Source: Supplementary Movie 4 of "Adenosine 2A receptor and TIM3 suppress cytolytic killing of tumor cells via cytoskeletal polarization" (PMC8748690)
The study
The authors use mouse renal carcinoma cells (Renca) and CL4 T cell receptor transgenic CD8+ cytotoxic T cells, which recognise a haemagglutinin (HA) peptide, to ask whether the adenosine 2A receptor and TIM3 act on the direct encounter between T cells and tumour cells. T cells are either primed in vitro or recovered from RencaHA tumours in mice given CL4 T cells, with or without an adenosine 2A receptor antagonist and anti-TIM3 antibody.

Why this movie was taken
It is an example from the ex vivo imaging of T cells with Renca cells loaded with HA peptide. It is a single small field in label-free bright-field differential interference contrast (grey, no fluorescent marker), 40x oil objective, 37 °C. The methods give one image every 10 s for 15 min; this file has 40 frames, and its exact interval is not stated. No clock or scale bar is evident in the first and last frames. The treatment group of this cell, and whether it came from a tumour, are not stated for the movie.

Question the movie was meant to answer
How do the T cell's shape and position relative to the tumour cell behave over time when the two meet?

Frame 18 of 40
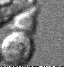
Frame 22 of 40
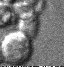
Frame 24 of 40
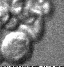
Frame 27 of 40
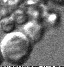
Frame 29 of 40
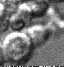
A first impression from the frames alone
Translocation is concentrated in one episode that coincides with crowding from behind. Seen: the T cell stays near one pole until about frame 18, moves round the target mainly between about frames 19 and 29, then stays near the flank. Other cells arrive behind it in the same interval, and it moves to the side away from them. Inference: translocation, read as a sign of poor synapse maintenance, may here be partly pushed or steered by neighbours. Active crawling and rolling of the pair remain alternatives.

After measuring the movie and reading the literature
Killer T cell slides as neighbours crowd in
In one filmed pair, a killer T cell moved about 50 degrees round a tumour cell in a single episode while other cells gathered behind it; whether it was pushed, pulled by its tail or crawled by itself was not tested.

What could not be tested comes first. One couple cannot separate pushing, pulling and crawling, and the comparison that would do so, crowded against isolated couples of one treatment, is not possible with four single-couple movies.

What is seen is clear. The T cell couples at the upper pole of a Renca cell, stays there for about fourteen frames, goes round it in one episode and stops on the flank. Hand-read angles rise at 4.2 deg/frame in frames 18-30, against 0.7 before and -0.4 after, with the midpoint at 23.7; an automated outline gives 23.9. The tumour cell's centre is steady. The last two frames read about 53-56 deg, so a small drift back is possible.

Other cells gather behind it in the same period. One is near on the left by frames 12-15, the space above fills at frame 20, and the T cell looks indented at 22-24. It moves to the free side, and does not go back to the pole when a gap on the left opens. The first reader's observation holds, with a start perhaps slightly before frame 19.

The evidence on cause points both ways. Of two couples labelled translocation, one, in Movie 3, moves about 75 deg with no cell pressing from behind. In Movie 1, a T cell touched from above stays put, though it was also held from below early on. These show that crowding is neither required nor always enough; they do not show that it made no difference here. The tail swings right at frames 18-20, before most of the body movement, and joins a bright body at 28-29, which would suit a pull; but a neighbour lies along the tail when it swings, so a push fits too. Rolling in the plane is not supported, by a weak test.

The source paper labels this movie a translocation, and reports translocation as frequent in tumour-derived T cells and raised by an adenosine receptor agonist. I found no time course for this couple and no neighbour covariate. By my readings the displacement is near or under the one-synapse-diameter criterion. The nearest other paper opened, PMC12207883, ties the same phenotype to weak stimulus or suppression.

I judge mainly intrinsic sliding most likely (45%), with a push a real contributor at 30%. What remains is a modest point of method: record neighbour contact and tail attachment when translocation is scored.

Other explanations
1) Push or steer (30%). For: overlap, direction, indentation. Against: 1 of 1 other translocating couple moves without it, 1 couple in constant contact (Movie 1) stays, and angular steps do not follow crowding level (r 0.21, 0.02, -0.01; low power because crowding is a step). 
2) Pull by the tail (15%). For: tail tip swings from about 4 deg (mean of 14-17) to about 38 deg (mean of 18-20) before most body movement; tail continuous with a bright body in 28-29. Against: continuity is not seen in most of 20-27, a neighbour lies along the tail at 18 and could push it too, and a tail may merely follow the crawling cell; overlap in DIC can mimic attachment. 
3) In-plane rolling (under 5%). Renca texture rotation median 0 deg/frame in 18-30, cumulative +15 (lag 1) or -19 deg (lag 3) against about 50 deg of movement. Weak test: fixed DIC shading pulls the estimate to zero, and the injected-rotation control (12 of 12 recovered) rotates shading too. Rolling out of plane untested. 
4) Drift, splice or display artefact: Renca centre steady; no near-identical consecutive frames and no isolated jump within 5-40. Unlikely. Intensity declines slowly as cells enter. 
5) Chance overlap in a single couple: not excluded.

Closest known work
PMC8748690 (source, opened): same translocation phenotype, its frequency by treatment; timing and neighbours not treated. Nearest other paper opened: PMC12207883 (passages), same measures, translocation in virtually all couples with NY-ESO-1 knock-down and most couples of spheroid-suppressed CTL, with residual uropod attachment noted when a CTL detaches; attributed to weak stimulus or suppression. What is left as new: only the overlap of translocation with arriving neighbours and tail contact in one couple. PMC8410835 (opened): CTL density and serial hits; no displacement of an engaged CTL in the passages returned. PMC4011687 (opened): CTL kinematics; no pushing in passages returned. PMC5775504 (listing only): kinapse against synapse. The earlier PD-1 paper (source reference 7) was not found in the search and not read.

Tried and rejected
Rolling by polar texture registration: median zero, weak because DIC shading is fixed. Correlation of angular steps with crowding: near zero, low power. Onset order: hinge says 15.5-18.5, visible departure from baseline says 20-21; the left neighbour's step is at 15 and the top's at 20, so order cannot decide. Box occupancy: crude, includes T-cell pixels. Tail direction as a discriminator of pull from push: fails, since a neighbour lies along the tail at the swing. Literature searches on displacement by crowding and uropod tethers: no direct match in 10 searches or fewer.

.....

◆ **Task statement**
Which lines above hold the string "peptide"? Show each of them.

◆ **Response area**
The authors use mouse renal carcinoma cells (Renca) and CL4 T cell receptor transgenic CD8+ cytotoxic T cells, which recognise a haemagglutinin (HA) peptide, to ask whether the adenosine 2A receptor and TIM3 act on the direct encounter between T cells and tumour cells. T cells are either primed in vitro or recovered from RencaHA tumours in mice given CL4 T cells, with or without an adenosine 2A receptor antagonist and anti-TIM3 antibody.
It is an example from the ex vivo imaging of T cells with Renca cells loaded with HA peptide. It is a single small field in label-free bright-field differential interference contrast (grey, no fluorescent marker), 40x oil objective, 37 °C. The methods give one image every 10 s for 15 min; this file has 40 frames, and its exact interval is not stated. No clock or scale bar is evident in the first and last frames. The treatment group of this cell, and whether it came from a tumour, are not stated for the movie.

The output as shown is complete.